Wrote Coltart, in reaction to a post by Murphy: “I am saddened by the news that Bucky Buchanan has died. My deepest condolences are extended to Lydia and the entire family.”

Murphy had earlier posted: “RIP Bucky Buchanan, one of the all-time greats.”

Kenyon Ziehl, an all-round Zimbabwean sportsman who later made his name as a cricket administrator – having been part of the Southern African nation’s 1987 Rugby World Cup squad – was coached by the late Buchanan in a Zimbabwe Under-19 side that hosted England Schools in the early 80s.

“He was a bit before my time, but he coached me for Zimbabwe Under-19s against English Schools in 1982,” Ziehl told SportsCast on Tuesday.

“He was an incredible rugby player, a tough and resilient scrumhalf. We, as youngsters, looked up to him.”

Buchanan, with 73 appearances in the green-and-white stripes of Rhodesia (Zimbabwe before 1980), became the country’s most capped player at that time.
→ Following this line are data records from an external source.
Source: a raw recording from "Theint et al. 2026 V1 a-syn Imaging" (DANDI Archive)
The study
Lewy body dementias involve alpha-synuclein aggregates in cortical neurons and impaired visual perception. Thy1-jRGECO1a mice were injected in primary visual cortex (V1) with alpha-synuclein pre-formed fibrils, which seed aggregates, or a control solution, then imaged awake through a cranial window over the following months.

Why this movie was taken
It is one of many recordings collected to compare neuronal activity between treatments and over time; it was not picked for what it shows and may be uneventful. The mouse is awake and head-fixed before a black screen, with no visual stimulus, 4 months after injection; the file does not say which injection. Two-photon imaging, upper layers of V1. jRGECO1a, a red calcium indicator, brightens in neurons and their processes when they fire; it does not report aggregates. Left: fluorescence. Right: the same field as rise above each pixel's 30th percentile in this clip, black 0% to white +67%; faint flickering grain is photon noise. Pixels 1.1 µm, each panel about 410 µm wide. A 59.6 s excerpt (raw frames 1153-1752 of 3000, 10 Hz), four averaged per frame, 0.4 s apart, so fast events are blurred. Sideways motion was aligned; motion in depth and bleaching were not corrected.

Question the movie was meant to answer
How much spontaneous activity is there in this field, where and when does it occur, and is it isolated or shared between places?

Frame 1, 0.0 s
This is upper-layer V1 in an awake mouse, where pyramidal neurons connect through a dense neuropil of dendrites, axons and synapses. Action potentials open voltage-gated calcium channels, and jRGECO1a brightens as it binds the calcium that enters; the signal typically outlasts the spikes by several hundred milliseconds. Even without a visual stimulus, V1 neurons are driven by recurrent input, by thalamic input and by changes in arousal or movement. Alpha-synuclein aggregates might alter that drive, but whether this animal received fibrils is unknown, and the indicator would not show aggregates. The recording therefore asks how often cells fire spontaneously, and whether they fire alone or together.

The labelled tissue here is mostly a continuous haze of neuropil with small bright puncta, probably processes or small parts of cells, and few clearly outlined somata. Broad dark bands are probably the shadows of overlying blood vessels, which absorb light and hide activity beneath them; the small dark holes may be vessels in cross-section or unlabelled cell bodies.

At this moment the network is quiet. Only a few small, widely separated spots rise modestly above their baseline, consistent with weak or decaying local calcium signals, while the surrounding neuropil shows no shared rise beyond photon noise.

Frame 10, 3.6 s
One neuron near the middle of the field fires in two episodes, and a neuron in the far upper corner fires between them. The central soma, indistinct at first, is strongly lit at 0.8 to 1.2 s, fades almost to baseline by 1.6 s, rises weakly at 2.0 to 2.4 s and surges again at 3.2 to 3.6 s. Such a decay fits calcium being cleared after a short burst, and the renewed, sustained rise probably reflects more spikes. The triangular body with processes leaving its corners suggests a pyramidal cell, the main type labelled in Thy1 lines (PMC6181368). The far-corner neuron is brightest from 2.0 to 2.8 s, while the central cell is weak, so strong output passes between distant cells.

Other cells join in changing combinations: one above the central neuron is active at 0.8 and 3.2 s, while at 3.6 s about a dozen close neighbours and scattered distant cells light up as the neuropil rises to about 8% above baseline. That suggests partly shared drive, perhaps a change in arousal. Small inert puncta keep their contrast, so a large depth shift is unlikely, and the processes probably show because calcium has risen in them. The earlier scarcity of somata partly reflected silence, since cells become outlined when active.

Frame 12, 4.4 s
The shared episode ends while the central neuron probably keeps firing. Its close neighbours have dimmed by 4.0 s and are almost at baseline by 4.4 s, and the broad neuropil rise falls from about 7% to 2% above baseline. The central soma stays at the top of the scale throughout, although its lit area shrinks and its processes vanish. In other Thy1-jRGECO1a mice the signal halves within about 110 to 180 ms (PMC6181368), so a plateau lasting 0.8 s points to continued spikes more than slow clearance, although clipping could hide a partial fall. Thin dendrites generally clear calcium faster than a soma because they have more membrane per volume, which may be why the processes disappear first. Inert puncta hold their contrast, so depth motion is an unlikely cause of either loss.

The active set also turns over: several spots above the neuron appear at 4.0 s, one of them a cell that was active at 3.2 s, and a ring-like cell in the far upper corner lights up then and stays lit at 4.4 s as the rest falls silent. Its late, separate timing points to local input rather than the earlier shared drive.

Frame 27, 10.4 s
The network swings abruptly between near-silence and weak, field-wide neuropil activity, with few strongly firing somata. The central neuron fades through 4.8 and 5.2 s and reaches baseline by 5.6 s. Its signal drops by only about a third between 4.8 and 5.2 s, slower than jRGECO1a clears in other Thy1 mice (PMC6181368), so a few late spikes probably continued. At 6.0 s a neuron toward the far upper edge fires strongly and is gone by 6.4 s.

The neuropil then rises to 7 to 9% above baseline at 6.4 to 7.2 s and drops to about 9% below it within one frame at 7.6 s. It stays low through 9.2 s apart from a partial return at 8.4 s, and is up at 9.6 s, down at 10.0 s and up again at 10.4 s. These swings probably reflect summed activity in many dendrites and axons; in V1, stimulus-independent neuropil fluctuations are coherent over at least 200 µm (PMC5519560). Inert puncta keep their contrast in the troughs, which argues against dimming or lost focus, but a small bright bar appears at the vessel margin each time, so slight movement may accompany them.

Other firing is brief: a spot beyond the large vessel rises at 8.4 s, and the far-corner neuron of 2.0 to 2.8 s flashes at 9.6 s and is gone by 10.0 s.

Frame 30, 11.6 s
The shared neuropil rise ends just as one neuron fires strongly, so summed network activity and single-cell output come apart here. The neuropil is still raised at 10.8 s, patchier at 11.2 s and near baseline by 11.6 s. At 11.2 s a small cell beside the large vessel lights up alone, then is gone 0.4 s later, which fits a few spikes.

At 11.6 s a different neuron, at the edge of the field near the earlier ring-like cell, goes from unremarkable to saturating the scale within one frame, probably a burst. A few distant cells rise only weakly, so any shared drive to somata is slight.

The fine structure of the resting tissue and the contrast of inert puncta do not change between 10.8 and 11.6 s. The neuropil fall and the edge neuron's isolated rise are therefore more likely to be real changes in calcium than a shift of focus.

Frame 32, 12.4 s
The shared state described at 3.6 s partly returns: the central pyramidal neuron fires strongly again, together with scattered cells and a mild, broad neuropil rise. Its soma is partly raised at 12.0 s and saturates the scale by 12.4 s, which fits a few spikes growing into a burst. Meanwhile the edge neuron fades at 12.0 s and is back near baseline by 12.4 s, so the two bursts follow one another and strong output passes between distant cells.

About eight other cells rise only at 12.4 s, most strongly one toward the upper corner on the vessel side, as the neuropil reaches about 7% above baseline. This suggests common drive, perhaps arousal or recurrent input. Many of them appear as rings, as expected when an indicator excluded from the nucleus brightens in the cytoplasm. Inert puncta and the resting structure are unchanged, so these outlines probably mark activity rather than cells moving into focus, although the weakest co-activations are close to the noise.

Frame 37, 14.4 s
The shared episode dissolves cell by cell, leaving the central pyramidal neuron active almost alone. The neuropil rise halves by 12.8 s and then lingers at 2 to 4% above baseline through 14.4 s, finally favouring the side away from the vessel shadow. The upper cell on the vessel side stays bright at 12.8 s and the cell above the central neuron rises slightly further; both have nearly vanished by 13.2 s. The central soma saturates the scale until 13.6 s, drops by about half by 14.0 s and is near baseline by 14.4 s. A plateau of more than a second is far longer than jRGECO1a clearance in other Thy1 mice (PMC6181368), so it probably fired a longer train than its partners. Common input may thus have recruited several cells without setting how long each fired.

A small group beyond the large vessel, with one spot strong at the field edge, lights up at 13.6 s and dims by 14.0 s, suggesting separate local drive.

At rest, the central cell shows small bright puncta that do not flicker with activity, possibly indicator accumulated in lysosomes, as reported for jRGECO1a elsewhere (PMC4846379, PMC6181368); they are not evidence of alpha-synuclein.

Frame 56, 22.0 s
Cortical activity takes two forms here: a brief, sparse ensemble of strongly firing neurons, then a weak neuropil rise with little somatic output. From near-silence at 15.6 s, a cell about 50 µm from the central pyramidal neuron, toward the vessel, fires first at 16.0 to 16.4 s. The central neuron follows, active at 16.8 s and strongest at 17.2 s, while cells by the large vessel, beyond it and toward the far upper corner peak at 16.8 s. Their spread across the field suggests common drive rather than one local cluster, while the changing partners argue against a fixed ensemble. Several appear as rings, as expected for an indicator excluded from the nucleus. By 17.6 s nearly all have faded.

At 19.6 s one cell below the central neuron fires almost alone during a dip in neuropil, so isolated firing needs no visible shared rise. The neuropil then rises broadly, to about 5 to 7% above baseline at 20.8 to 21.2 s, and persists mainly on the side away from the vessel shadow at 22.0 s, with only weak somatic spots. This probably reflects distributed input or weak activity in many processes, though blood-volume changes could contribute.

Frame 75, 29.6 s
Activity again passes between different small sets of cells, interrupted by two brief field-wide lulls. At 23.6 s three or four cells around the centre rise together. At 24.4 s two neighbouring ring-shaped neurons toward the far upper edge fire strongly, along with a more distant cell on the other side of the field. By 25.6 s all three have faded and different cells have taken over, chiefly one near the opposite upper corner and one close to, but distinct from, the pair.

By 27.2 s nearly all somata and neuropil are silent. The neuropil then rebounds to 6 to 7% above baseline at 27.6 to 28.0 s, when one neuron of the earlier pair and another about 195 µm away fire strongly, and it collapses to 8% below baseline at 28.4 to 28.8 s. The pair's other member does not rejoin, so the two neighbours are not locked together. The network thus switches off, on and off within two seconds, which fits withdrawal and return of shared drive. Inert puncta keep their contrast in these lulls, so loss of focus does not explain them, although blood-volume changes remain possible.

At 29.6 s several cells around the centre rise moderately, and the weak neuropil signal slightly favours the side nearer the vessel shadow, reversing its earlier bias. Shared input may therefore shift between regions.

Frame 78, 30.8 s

Despite some of those games not being international Tests, it was all the same an incredible number in this extremely physical sport.

Veteran sportswriter Glen Byrom, in his co-authored book on iconic Rhodesian-Zimbabwean sports stars, described Buchanan as a “durable” player.

“Buchanan’s record is more than an impressive statistic, for he has proved himself to be one of the most durable players ever to step onto a Southern African rugby field,” wrote Byrom.

“A short, solidly built man, he is driven by a fierce sense of competitiveness and patriotism and sustained by an excess of courage that has long been admired by local rugby fans.”

Hailing for Matabeleland, Buchanan captained the new nation of Zimbabwe in 1980 on a three-game tour of South Africa. He led the Zimbabweans to a 36-6 victory over Eastern Free State in Bethlehem.

Described by Byrom in the book as the “epitome of a team man and patriot,” Bulawayo-born Buchanan captained the country in nearly 50 games, a national record.